Labour also wants to ‘put power in the hands of tenants’ with a £20million of funding for renters’ unions as announced by the shadow housing secretary Jon Healey at the last conference. The new renters’ unions would provide advice and representation for the 11.5 million private renters in the UK.

  • The idea is that the unions would mirror organisations such as the National Landlords Association (NLA), which represents the UK’s 30,000 private landlords. The NLA has welcomed the announcement on funding for renters’ unions, however adding that the unions should remain ‘politically neutral.’
  • Introduction of ‘indefinite’ tenancies to offer greater security to renters should only strike fear in rogue landlords. It should be welcomed by Build-to-Lend developers benefiting from longer commitments from tenants and will drive the growth of PRS segment of the market.
  • The Tenant Fees Act coming in to force this weekend (1st June) will end letting and other upfront fees, evidence that tenant welfare has taken importance by the Tories as well.

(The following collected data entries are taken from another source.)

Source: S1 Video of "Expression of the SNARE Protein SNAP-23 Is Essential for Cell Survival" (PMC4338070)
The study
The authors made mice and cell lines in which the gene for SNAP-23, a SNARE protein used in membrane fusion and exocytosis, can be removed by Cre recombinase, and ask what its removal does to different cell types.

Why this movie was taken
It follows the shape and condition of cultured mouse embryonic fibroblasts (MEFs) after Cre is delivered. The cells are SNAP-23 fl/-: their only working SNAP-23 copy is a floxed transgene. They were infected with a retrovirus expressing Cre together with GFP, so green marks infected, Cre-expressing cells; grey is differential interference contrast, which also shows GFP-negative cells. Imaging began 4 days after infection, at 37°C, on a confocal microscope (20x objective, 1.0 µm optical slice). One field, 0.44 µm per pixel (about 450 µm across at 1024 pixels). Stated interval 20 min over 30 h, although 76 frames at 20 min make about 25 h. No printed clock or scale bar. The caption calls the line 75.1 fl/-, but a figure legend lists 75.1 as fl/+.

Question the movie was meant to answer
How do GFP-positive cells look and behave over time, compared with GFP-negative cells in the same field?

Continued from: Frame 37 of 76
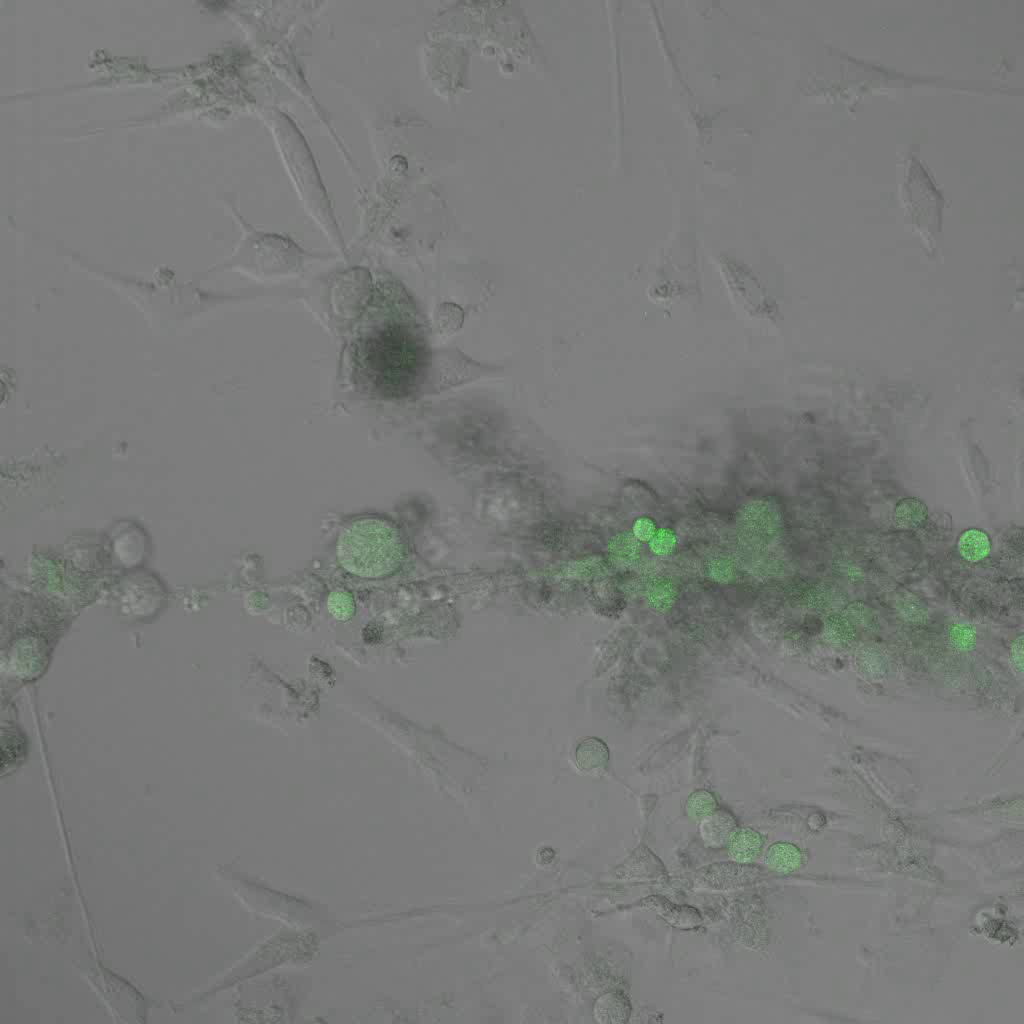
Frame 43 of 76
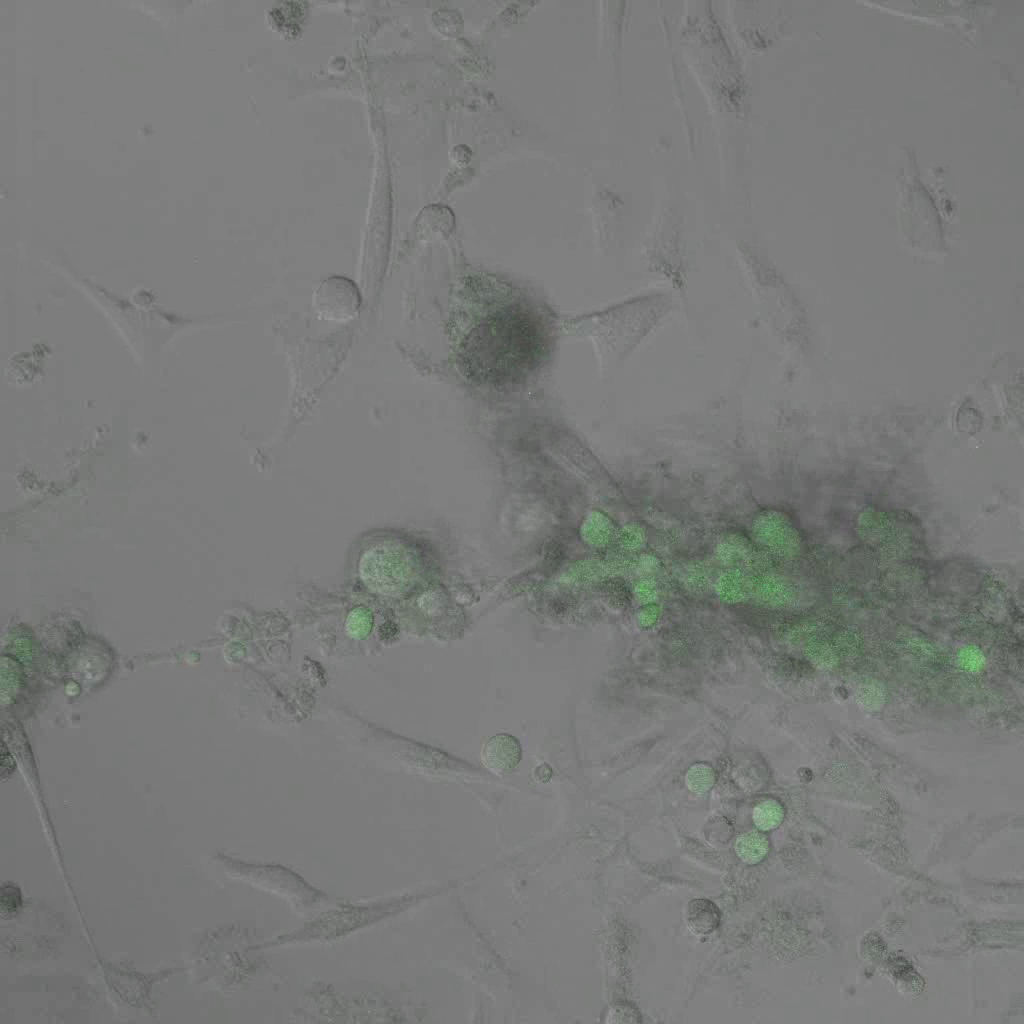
Adherent fibroblasts are probably towing the dark cell mass. Over two hours it travels nearly 50 µm, and the GFP-negative cell ahead of it lengthens, then fans into a broad front joined to the mass by a narrow neck. The mass moves toward that cell rather than along the column to the central clump, so traction at the fan's front explains it better than column contraction, though failing left-hand anchors may help. There, the GFP-negative cell that had been stretched becomes a smooth sphere within one interval and stays round without dividing, as expected after loss of adhesion; unusually long mitosis is less likely.

The infected cells travel but show no clear respreading. The lower chain regroups while its GFP-positive members stay round, and another sphere glides about 40 µm to the tip of a GFP-negative spindle, probably as its passenger. In the clump, blurred GFP-positive cells regain distinct round outlines, supporting movement through the optical slice rather than lysis. The big sphere on the strand dims in the last interval, for which leakage or refocusing is possible.

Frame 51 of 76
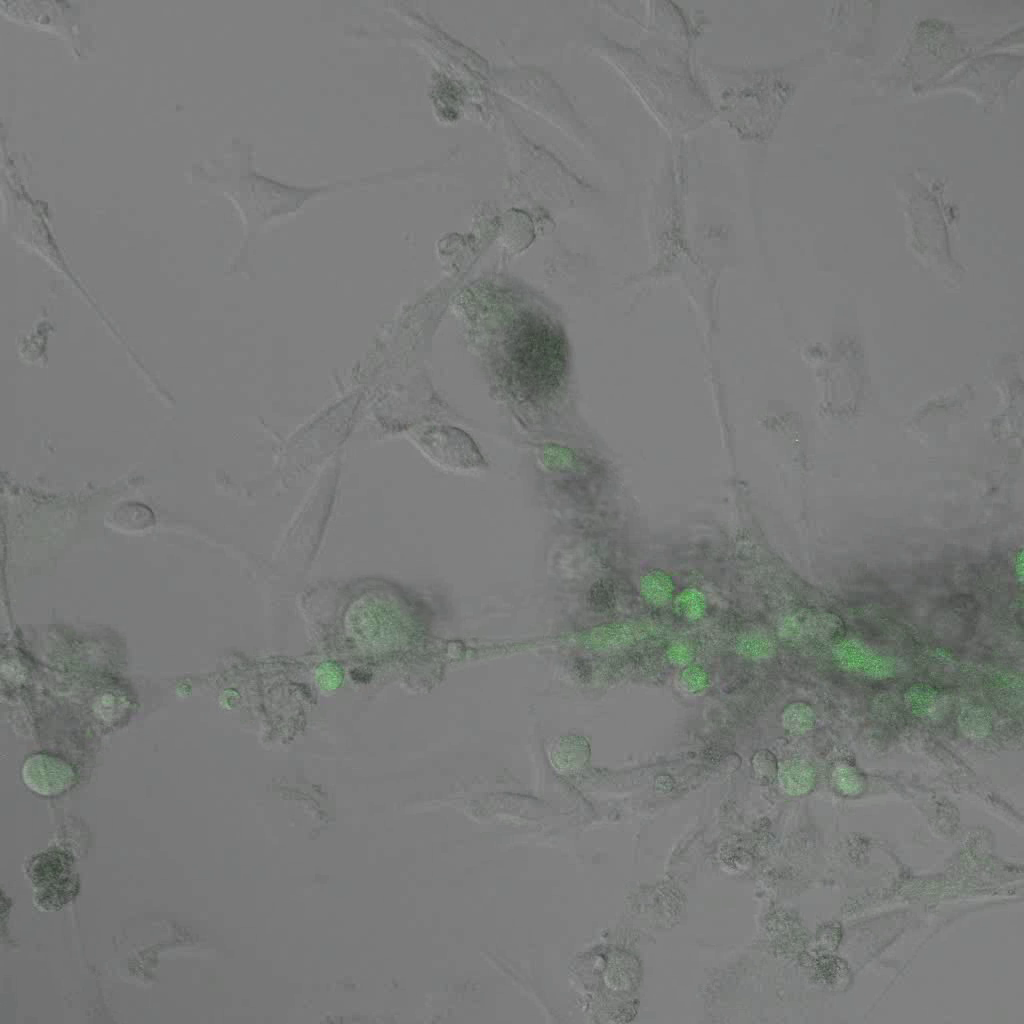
GFP-negative fibroblasts are still remaking their anchors, while the infected spheres are carried about and show no free respreading. The fan cell by the dark mass loses its front early. The mass creeps on for another 20 minutes, then settles about 20 µm back toward the clump, as expected if that cell had been towing it. Late in the interval, another GFP-negative cell spreads along the clump's upper side, beneath a long taut process from above, probably making a new anchor where the clump tore free.

The lower GFP-positive cells move about 35 µm toward the clump and stay round. Another climbs the column toward the dark mass, probably as a passenger. Within the clump, GFP-positive cells are drawn out along its axis, one into the strand, but pull from neighbours could explain that.

The big strand sphere still holds GFP, arguing against complete lysis. The GFP-negative sphere by the mass flattens within about an hour, beside spread neighbours and with no cleavage furrow visible, so respreading fits better than my lasting adhesion loss or a slow mitosis. Below left, GFP-negative spindles retract or leave.

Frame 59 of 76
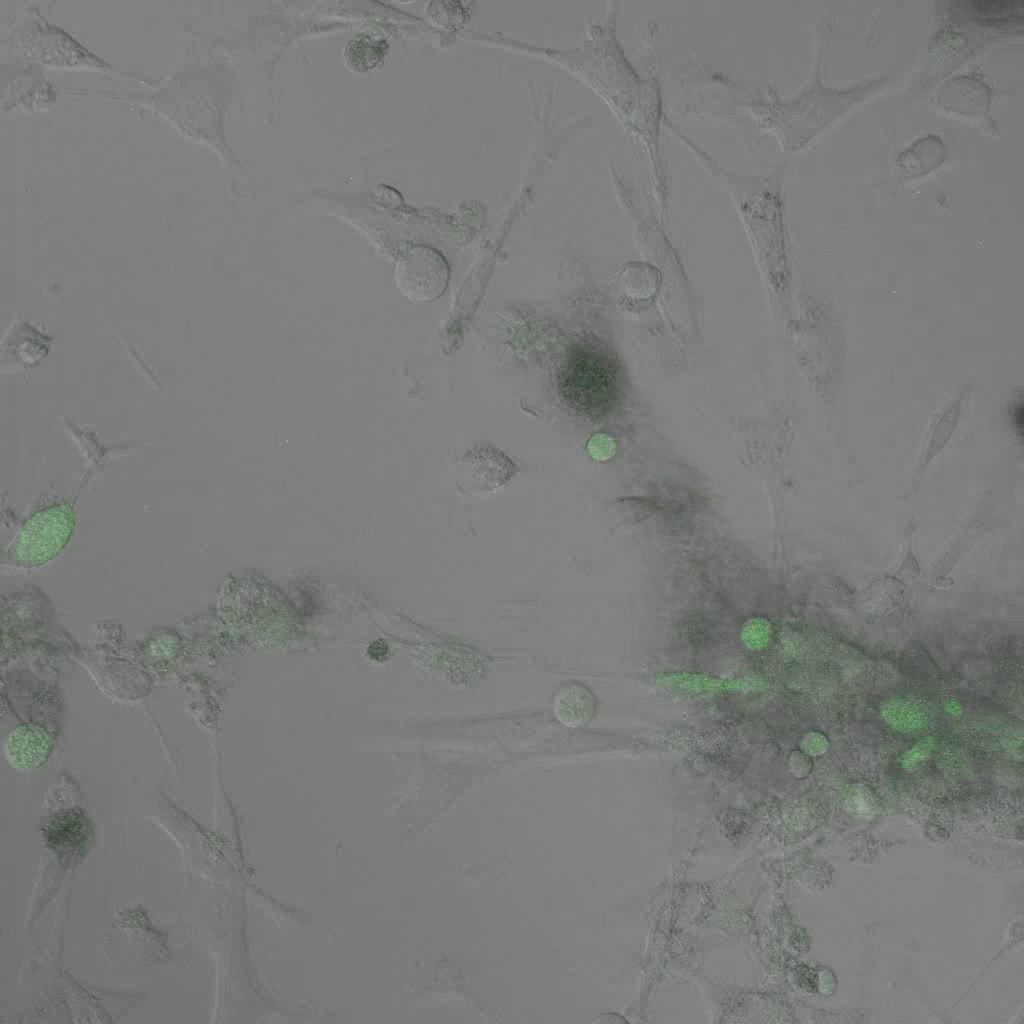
The tissue's main left-hand tether gives way, and its stored tension is released in both directions. For two hours of the interval the strand holds, yielding slowly at the end. Then, within a single 20-minute step, the granular bodies and GFP-positive sphere on its left jump about 55 µm away, while the clump's tip and its infected cells recoil about 20 µm the other way. A small dark cell and a granular fragment are left between them, joined by fine fibres. The stretched GFP-positive cell at the clump's tip narrows to a pointed spindle, a shape probably imposed by neighbours.

A GFP-negative cell on the clump's upper edge rounds to an oval, becomes two-lobed 20 minutes later, and is then replaced by two abutting round bodies. This is the best candidate for division so far, though two overlapping cells could look similar and the daughters cannot be followed securely.

Infected cells still show no clear respreading: the one in the column rounds and stays round, although a tapered one enters at the left. The big strand sphere loses its smooth outline and most GFP early, becoming granular. My argument against its lysis no longer holds; death now looks likely. Below, GFP-negative fibroblasts occupy open substrate with long processes.

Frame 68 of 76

High Net Worth (HNW) individuals and overseas investors are more cautious on how Labour would tax wealth, income and inheritance and pose a far greater concern than the fallout from a hard Brexit.

A ‘Mansion Tax’ or limitations placed in property ownership will also be on the cards should Corbyn’s Labour come into power and HNW and Ultra-HNW individuals wouldn’t risk tying their wealth up in property, by nature, an immovable asset. However, the declining property prices and a weakened Pound will be attractive to overseas investors.

  • A much talked about Wealth tax is sure to encourage capital flight, inhibit investment and lead to the depreciation of the Stirling.
  • While the UHNW have the resources to move to lower tax jurisdictions and those with ‘non-dom’ status and substantial assets outside the UK would be well advised to settle them in an offshore trust.

Perhaps it may yet be a case of ‘the bark being worse than the bite’, as Jeremy Corbyn is unlikely to command a parliamentary majority and will inherit an economy that would need to attract and retain wealth. Without a clear majority, Corbyn may have to park his more radical taxation and redistribution policies, instead working with his own moderate MPs and those in other parties to increase investment in infrastructure, research and development, and education.

It’s been said that ‘the tax tail should not wag the dog’, and it would hold water in times of political uncertainty as well.